Ok, it seems like I was looking at the wrong place to put the query. Not query() but :
def get(self, subj: str) -> List[List[str]]:
"""Get triplets."""
...
The implementation in nebulagraph.py is scary!
Fool Danny, I forgot to put a logger bit in to check what gets returned there.
In simple.py :
def get(self, subj: str) -> List[List[str]]:
"""Get triplets."""
return self._data.graph_dict.get(subj, [])
Wey mentions 'flattened' around get_rel_map(), where the subject is given with a list of associated rel, obj. But this looks less flat.
I'll assume for now, if data =
"one", "two", "three"
"one", "two", "four"
"two", "two", "four"
get('one') will return :
[[`one', 'two', 'three'], ['one','two','four']]
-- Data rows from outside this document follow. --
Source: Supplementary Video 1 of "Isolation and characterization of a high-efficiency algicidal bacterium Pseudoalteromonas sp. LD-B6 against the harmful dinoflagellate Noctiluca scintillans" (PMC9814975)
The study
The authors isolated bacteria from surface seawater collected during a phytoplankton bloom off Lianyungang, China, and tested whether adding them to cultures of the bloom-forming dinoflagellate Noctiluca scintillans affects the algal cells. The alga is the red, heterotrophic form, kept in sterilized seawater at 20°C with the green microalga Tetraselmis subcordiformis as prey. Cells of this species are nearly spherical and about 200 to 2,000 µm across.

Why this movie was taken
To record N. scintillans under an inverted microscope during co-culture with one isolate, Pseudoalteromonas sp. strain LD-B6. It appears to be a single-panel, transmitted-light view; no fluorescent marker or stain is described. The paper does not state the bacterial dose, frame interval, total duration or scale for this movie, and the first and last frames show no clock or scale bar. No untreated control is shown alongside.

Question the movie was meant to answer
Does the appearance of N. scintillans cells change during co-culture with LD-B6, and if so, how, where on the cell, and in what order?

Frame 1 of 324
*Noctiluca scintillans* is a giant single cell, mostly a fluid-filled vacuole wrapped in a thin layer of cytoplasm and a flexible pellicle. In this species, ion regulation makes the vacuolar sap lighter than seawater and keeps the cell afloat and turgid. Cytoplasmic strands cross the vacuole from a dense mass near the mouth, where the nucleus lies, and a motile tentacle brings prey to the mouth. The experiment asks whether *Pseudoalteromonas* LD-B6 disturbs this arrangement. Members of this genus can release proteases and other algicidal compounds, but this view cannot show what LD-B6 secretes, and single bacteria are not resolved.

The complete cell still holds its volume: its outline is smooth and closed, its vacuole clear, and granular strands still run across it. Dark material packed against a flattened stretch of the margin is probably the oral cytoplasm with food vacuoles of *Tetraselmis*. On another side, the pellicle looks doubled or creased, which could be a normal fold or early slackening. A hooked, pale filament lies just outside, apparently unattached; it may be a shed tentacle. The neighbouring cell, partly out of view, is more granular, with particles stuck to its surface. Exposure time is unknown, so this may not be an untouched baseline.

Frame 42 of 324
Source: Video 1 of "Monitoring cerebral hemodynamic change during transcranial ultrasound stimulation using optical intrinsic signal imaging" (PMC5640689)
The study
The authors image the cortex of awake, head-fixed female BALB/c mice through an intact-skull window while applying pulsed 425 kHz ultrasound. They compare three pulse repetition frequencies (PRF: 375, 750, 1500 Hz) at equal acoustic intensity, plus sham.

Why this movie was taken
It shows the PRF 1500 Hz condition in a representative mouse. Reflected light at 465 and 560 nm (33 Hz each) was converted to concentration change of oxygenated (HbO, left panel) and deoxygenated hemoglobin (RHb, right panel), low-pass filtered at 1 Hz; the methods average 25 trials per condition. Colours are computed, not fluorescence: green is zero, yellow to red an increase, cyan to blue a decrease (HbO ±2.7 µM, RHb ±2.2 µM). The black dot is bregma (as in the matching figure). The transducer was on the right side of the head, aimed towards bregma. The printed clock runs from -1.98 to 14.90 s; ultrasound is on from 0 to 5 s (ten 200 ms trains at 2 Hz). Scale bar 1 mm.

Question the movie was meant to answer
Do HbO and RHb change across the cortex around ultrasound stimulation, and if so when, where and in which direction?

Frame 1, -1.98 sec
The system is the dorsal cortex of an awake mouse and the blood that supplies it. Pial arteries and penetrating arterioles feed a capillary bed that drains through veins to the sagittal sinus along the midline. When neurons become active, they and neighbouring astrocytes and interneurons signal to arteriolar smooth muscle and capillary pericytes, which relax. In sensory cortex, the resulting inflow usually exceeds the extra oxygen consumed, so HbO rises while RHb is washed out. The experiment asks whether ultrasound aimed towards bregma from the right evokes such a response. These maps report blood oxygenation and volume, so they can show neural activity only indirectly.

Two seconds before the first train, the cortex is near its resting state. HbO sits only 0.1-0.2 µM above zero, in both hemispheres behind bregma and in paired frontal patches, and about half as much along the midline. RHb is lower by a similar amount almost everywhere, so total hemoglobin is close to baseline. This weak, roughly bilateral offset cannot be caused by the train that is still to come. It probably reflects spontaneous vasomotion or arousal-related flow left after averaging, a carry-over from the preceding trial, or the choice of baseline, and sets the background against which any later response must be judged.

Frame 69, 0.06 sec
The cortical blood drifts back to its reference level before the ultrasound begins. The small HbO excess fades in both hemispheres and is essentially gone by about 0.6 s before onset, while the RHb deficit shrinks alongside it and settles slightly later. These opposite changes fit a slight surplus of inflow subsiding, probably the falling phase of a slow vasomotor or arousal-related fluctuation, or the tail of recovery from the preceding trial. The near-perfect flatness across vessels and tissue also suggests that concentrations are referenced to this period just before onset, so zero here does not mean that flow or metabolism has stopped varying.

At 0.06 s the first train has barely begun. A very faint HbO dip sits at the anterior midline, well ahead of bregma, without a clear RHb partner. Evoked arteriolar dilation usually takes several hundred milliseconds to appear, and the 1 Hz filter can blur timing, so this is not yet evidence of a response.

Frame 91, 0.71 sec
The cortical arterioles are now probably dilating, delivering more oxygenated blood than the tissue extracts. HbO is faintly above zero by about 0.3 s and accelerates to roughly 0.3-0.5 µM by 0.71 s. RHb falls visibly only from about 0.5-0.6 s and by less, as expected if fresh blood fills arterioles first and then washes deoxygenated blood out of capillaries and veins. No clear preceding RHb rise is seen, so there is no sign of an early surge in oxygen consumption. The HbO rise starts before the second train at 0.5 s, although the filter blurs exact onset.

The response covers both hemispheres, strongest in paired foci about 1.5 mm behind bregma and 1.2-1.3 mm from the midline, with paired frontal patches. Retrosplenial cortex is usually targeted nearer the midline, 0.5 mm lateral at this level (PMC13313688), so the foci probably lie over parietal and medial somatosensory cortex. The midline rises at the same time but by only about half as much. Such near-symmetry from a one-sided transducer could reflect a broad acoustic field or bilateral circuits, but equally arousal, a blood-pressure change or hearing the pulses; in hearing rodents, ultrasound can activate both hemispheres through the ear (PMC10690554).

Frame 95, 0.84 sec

Now I'm confused. I did put a logger into get(), list of lists, lol. Nothing came out.
Ok, I'll make a helper method that acts as above, see where it go when I can see the behaviour again.
@prefix er: http://purl.org/stuff/er# . @base http://purl.org/stuff/data .
Query like :
PREFIX er: <http://purl.org/stuff/er#>
BASE <http://purl.org/stuff/data>
SELECT DISTINCT ?rel ?obj WHERE {
GRAPH <http://purl.org/stuff/guardians> {
?triplet a er:Triplet ;
er:subject ?subject ;
er:property ?property ;
er:object ?object .
?subject er:value ?subj_string .
?property er:value ?rel .
?object er:value ?obj .
}
}
Ok, that worked via Fuseki's UI. For code, replace ?subj_string with {subj}. Put it in def sparql_query(self, query_string):
sparqlwrapper will not doubt need help producing what I want, need to RTFM there, results.response somewhere - if it's available as a list of lists that'd be nice.
I'm using GET method, I don't like POST unless really necessary (it's floppy in the spec).
I must make an endpoint-focused test for this
Wired in to get(), that'll do for today.